Decidimos entregar o resultado das nossas renúncias quaresmais deste ano, entre a quarta feira de cinzas e a quinta feira santa (de 2 de março a 14 de abril), a São Tomé e Príncipe, como socorro a uma situação de pobreza agravada pela pandemia, dado o forte apelo do bispo desta diocese lusófona, insular e irmã.

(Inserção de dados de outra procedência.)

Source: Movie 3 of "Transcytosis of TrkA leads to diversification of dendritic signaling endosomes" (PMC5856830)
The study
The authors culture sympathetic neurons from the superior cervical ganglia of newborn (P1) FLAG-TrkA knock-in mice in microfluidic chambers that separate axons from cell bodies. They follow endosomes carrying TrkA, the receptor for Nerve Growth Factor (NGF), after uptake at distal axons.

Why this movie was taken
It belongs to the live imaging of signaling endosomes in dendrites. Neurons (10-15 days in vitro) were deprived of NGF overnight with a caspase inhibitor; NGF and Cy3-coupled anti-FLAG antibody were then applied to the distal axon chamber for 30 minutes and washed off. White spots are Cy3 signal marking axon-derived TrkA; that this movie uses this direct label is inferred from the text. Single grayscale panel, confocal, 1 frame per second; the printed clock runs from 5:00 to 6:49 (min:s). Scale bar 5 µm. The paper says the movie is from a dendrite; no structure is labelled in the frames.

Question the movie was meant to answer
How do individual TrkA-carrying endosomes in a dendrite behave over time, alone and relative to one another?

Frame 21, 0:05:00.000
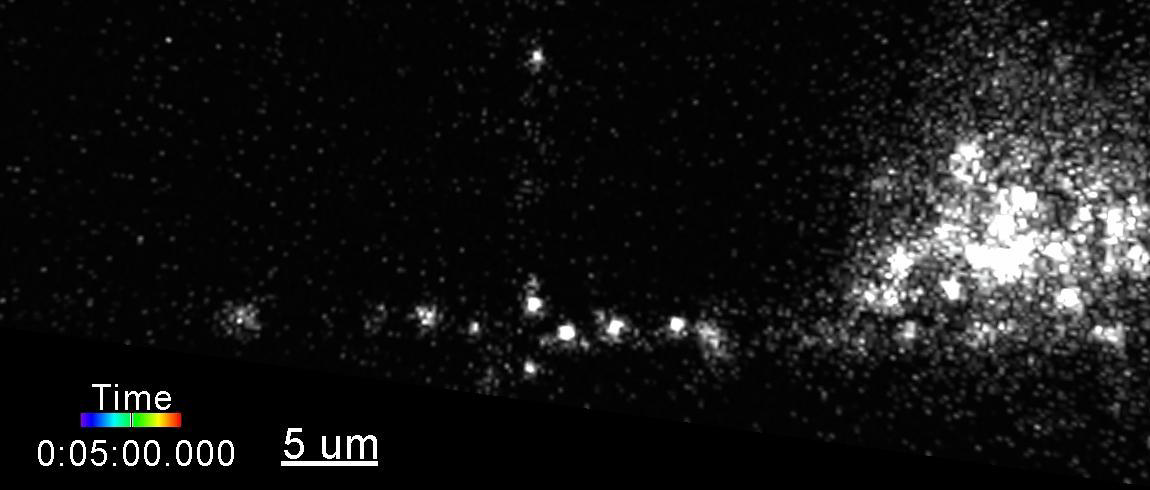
This sympathetic neuron has already carried TrkA from its distal axons back to the cell body, and some of that receptor now sits out in what is probably a dendrite. At axon terminals, NGF binds TrkA and the complex is internalised; other work shows that dynein hauls these endosomes along axonal microtubules to the soma, where they support survival and transcription. Some move on into dendrites, where TrkA signaling has been linked to postsynaptic maturation (PMC9985603). Because the anti-FLAG antibody reached only the distal axons, Cy3 puncta here should mark receptor that made this journey.

The crowded, partly fused puncta over a hazy region, about 17 µm of which lies inside the field, fit a cell body packed with TrkA endosomes, with the dense centre perhaps a perinuclear store. A sparse row of about eight puncta stretches some 25 µm away from it, roughly 2–3 µm apart nearer the soma and 5–10 µm apart farther out, as expected for separate carriers in a thin process. Some are compact and others diffuse, which could mean clustered vesicles or carriers out of focus. A few spots off this line may lie in a crossing neurite.

Dendritic microtubules have mixed polarity, so carriers could travel either way, pause, or meet. One frame cannot show which; the movie will test this.

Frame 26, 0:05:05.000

Como marcas deste percurso, não omitamos o sinal das cinzas, que nos lembra sermos terra e filhos: «arrependei-vos e acreditai no evangelho»; o sinal da via-sacra, o sinal do lausperene ou das «24 Horas para o Senhor», o sinal da Caritas, o sinal dos sacramentos da cura: o da reconciliação para os pecadores e o da unção dos enfermos para os doentes e debilitados, até podermos chegar à celebração dos sinais sacramentais do Batismo e da Eucaristia, como viático dos peregrinos. Ficam por realizar este ano dois sinais expressivos: as procissões penitenciais e as romarias quaresmais, que se crê estas terem surgido há 500 anos, aquando da destruição vulcânica de Vila Franca do Campo em 1522.

Pelo caminho, da encarnação e da cruz, celebremos a Páscoa do Ressuscitado, d’Aquele que nos dá o Espírito Santo, que entre nós é materializado em pão, carne e vinho, tal sinal da paz, alegria e abundância, anunciando a globalização dos novos céus e da nova terra, que já intuímos e avistamos ao longe.